### STUDY MATERIAL
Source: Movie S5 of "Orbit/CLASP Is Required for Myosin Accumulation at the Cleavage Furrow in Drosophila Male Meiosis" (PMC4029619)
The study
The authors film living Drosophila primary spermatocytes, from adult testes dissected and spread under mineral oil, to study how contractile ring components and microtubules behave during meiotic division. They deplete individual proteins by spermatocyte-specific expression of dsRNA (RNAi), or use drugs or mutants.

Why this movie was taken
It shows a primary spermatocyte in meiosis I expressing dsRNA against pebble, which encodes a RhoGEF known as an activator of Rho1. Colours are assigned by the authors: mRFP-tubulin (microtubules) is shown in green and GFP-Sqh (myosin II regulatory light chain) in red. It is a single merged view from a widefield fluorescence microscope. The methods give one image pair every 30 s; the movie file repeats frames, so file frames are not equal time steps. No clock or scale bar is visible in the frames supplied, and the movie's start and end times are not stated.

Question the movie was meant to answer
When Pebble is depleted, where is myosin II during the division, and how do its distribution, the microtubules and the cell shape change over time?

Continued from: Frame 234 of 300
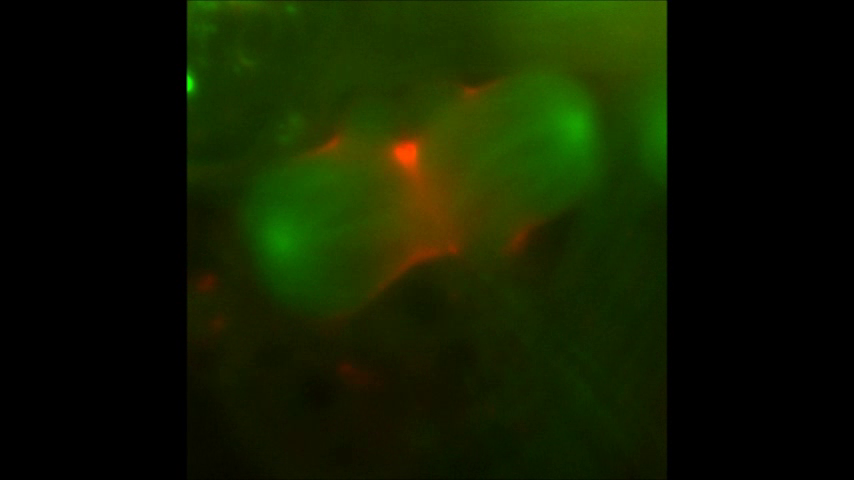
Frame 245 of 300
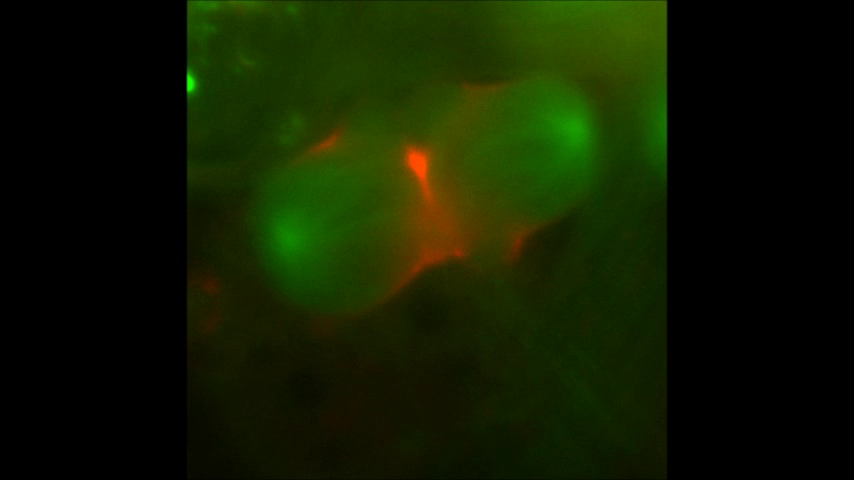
The spermatocyte tightens its equatorial band again, but still mainly from one side. Within a single 30 s step, the Sqh wedge on the scalloped flank moves deeper and stretches into a teardrop whose tail points along the band. Myosin in the band also looks denser, probably because actomyosin is being pulled together along it. The opposite focus drifts outward only a little, so the span shortens by about 8%, and true closure now clearly outpaces the sideways shift I described before.

Near the opposite flank, the band fans out onto a broad stretch of Sqh-lined cortex and draws part of it into an angle. This ring side is therefore poorly confined, as would fit diffuse Rho1 activation with little Pebble. Dimming of Sqh patches outside the cell suggests a focus change that could exaggerate the sharpening.

Off-centre patches persist, though one near a pole flattens. The poles come another 3% closer, so anaphase B is not driving this narrowing.

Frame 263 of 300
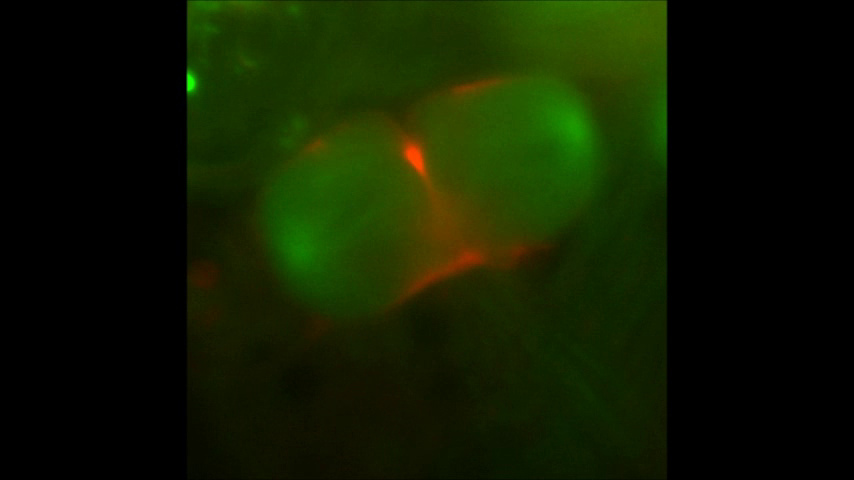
The spermatocyte's two halves are rounding up on the scalloped flank, but the equatorial band has stopped closing and begins to give way. Over two imaging steps, the off-centre dips there flatten: first near one pole, then near the other, where the Sqh patch also weakens. Their remaining Sqh now lies along smooth, convex cortex, so off-ring contractility has probably relaxed and cytoplasm has refilled those hollows. This qualifies my emphasis on persistent off-centre contraction, although refocusing could reveal more of the bulges.

A narrow cleft now leads to the Sqh wedge, yet the wedge slims and slips slightly outward. The opposite focus also shifts outward and toward one pole, widening the span by about a sixth, and the joining band dims. The band is therefore yielding, and on both sides rather than only the weaker one. There, faint Sqh bridges the gap to the once-separate kinked segment, making a broad, shallow contractile edge, as expected if Rho1 activation is poorly confined. The poles draw slightly closer, and no dense tubulin midzone is visible.

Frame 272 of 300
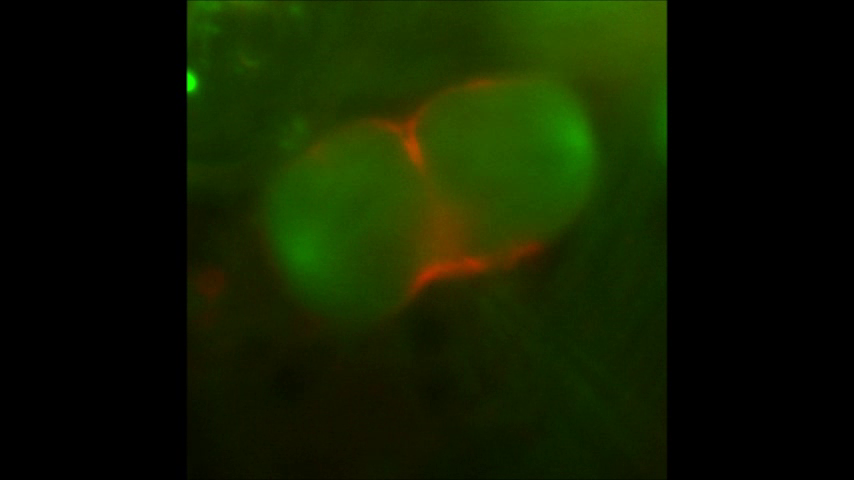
The equatorial band is losing its compact form, and its myosin now spreads along the cortex instead of closing the ring. Within one 30 s step, the Sqh wedge dims by about a third and opens into a Y, with two arms lining the cleft walls and running onto both rounding halves. The densest Sqh now sits farther out along the cleft, and the span across the equator widens by about another sixth, so this furrow is probably starting to regress. The wedge may be disassembling or being pulled apart by tension along the adjoining cortex, although refocusing could also expose the cleft walls.

On the weaker side, the focus flattens into a longer Sqh-lined edge, brighter and more sharply bent toward one half, and the hollow there becomes shallower. The joining stripe fades into a broad haze, which fits poor maintenance of a narrow Rho1 zone when Pebble is low. Off-centre patches on the cleft side weaken further, supporting local relaxation, while the poles draw slightly closer, so the division appears to be failing to hold.

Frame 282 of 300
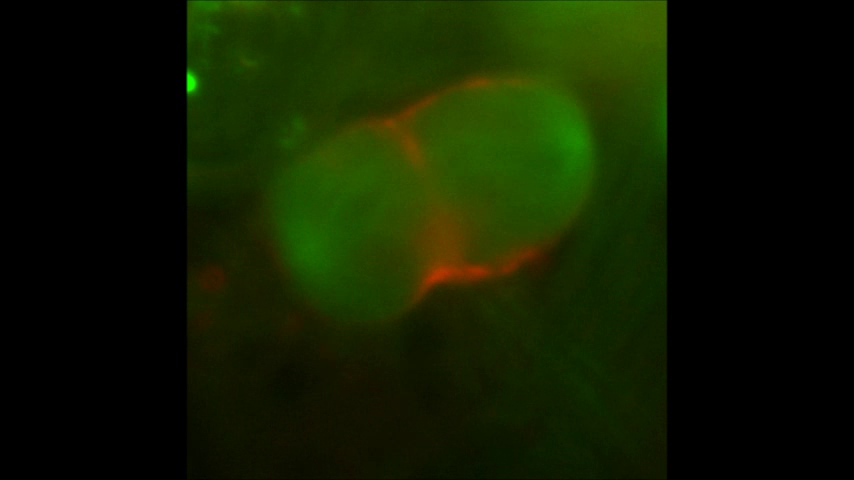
The scalloped-flank furrow is regressing, so the constriction built with little Pebble is not being maintained. Within one 30 s step, the open Y collapses. Its junction shifts outward and toward one pole, and the Sqh-lined arm on the other half straightens, with cytoplasm filling much of the former cleft. The Sqh stem fades but still points inward. It may be ring myosin left behind as the cortex relaxes, although the cleft walls pressing together or a focus shift could look similar.

The other flank keeps its myosin but is yielding too. Its bright Sqh edge moves outward and toward one pole, so its hollow becomes shallower, while the gap to the neighbouring segment fills to make one long, shallow edge. Myosin therefore remains abundant there without drawing the cortex in, which poorly confined Rho1 activation would predict, because tension spread along the side does little to close a ring. The poles draw a further 3% closer and both tubulin foci dim, consistent with the division failing, though complete regression is not yet visible.

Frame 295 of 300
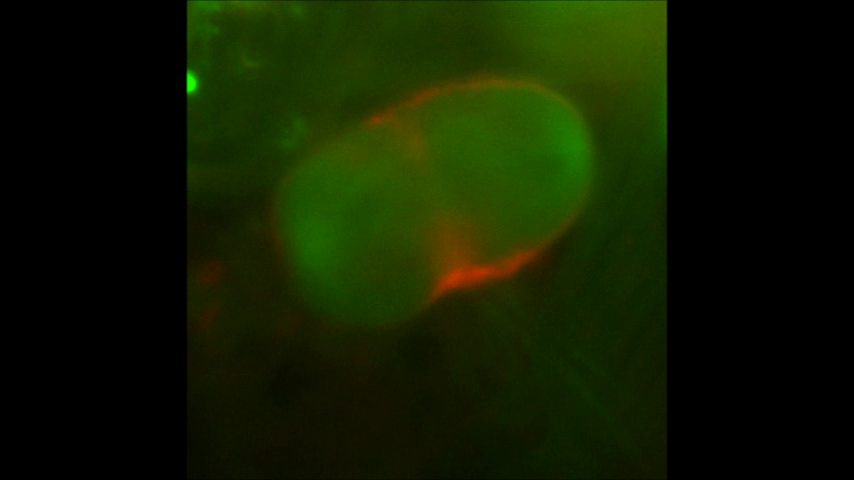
The furrow on the once-scalloped flank has now largely regressed, and the two halves share one continuous cytoplasm in this focal plane. Within one 30 s step, the cortex there smooths into an almost unbroken convex curve, while the inward Sqh stem fades to a faint remnant separated from it. Had the cleft walls merely pressed together, a line should have persisted between the halves, so relaxation with loss of ring myosin is now more likely, although defocus could add to the fading.

On the other flank, Sqh segments fuse into one bright, smoother edge that slips a little farther outward and toward one pole. Myosin therefore remains abundant but lies along the side of one half rather than around the equator, and thin Sqh now also lines more of that half's polar cortex. This fits Rho1 activation too weak or too broad to hold a ring when Pebble is low. In fly neuroblasts, losing midzone-focused Pebble likewise lets myosin spread over the whole cortex and slows the furrow (PMC10238489). The cell shortens slightly as it rounds, consistent with failing cytokinesis, though a shallow hollow remains.

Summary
In a normal spermatocyte, spindle microtubules help Pebble activate Rho1 at the equatorial cortex, and Rho1 then drives actin and myosin II into a contractile ring. The file repeats 31 distinct images; at the stated 30 s each, it spans about 15 minutes. This Pebble-depleted cell kept a bipolar spindle of constant length, without equatorial Sqh, for about 5 minutes (through frame 98). The pole-to-pole bundle then broke up, microtubules converged on one flank and the poles began to separate, probably marking anaphase (108–127). At 7 minutes (137), Sqh spread broadly along both flanks within one image. The cortex then contracted at several places, scalloping the cell (149–180), while the poles moved apart, peaking about 50% above their starting distance (195–217). Sqh condensed into a lopsided equatorial band (195–217), and a bright wedge drove one flank inward until the span between the Sqh foci across the equator had fallen by about 40% (234–245). Within a minute the band loosened and widened on both sides (263–272), and that furrow largely regressed (282–295). Sqh remained along the other flank beside a hollow that was itself becoming shallower, as the poles drew partly back together. Weak, poorly confined Rho1 activation, from residual Pebble or another activator, is the likely cause but was not measured.

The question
The movie answers this partly. With Pebble depleted, myosin II still reaches the cortex, but broadly and unevenly, with off-centre patches (137–180). Its brightest spots on the two flanks soon face each other near the equator, yet the cortex bends in elsewhere too. Myosin forms a transient one-sided equatorial band (205–245), then spreads along the cortex (272–295). Microtubules converge near one flank, but no dense tubulin midzone accompanies ingression in this focal plane. The cell elongates, scallops, narrows, then rounds back towards a single, shallowly notched cell, so cytokinesis appears to fail, although the last hollow has not disappeared. In a control spermatocyte from the same paper, cortical Sqh also first appears as a line along the flank, then condenses within about two to three images into facing equatorial foci without this scalloping. Pebble mutant spermatocytes are reported to build no F-actin ring or furrow (PMC8870657), so residual Pebble could explain the partial furrow here. One cell, one focal plane and an unknown degree of depletion mean the movie cannot show which defects Pebble loss causes, or whether myosin recruitment needs Pebble.

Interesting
1. The Sqh focus that formed where peripheral microtubules met the cortex became the wedge that later ingressed (149–245). Peripheral microtubules might seed contraction when Pebble is low; in other Drosophila cells Pebble gathers, and RhoA is activated, at cortical sites touched by microtubule plus ends (PMC6398982). Confidence is moderate that it is the same focus and low for the cause; test by locally severing these bundles and imaging centralspindlin with a Rho1 sensor.

2. The wedge lost its Sqh as its furrow regressed, while Sqh persisted and joined up on the opposite flank even as that cortex also slipped outward (263–295). One side may lack anchoring, or contact with the neighbouring cell may hold myosin on the other. Alternatively, unfocused Pebble activity may spread myosin, as in neuroblasts lacking midzone-focused Pebble (PMC10238489). The asymmetry is clear in this plane, but its cause is uncertain. Test with confocal stacks, membrane and anillin markers, and isolated cells.

3. The poles drew back together by about a sixth from their peak, beginning while the furrow was still closing (224–295). Weak interpolar microtubules may fail to hold the halves apart, or cortical rounding may push the poles inward; tilt could mimic this. Moderate confidence in the shortening, low in its cause. Test by three-dimensional pole tracking with a midzone marker such as Feo, and laser cuts of the cortex or midzone.

### PROBLEM TO WORK ON
If a line in the records contains "time", report it.

### EXERCISE SOLUTION
It shows a primary spermatocyte in meiosis I expressing dsRNA against pebble, which encodes a RhoGEF known as an activator of Rho1. Colours are assigned by the authors: mRFP-tubulin (microtubules) is shown in green and GFP-Sqh (myosin II regulatory light chain) in red. It is a single merged view from a widefield fluorescence microscope. The methods give one image pair every 30 s; the movie file repeats frames, so file frames are not equal time steps. No clock or scale bar is visible in the frames supplied, and the movie's start and end times are not stated.
When Pebble is depleted, where is myosin II during the division, and how do its distribution, the microtubules and the cell shape change over time?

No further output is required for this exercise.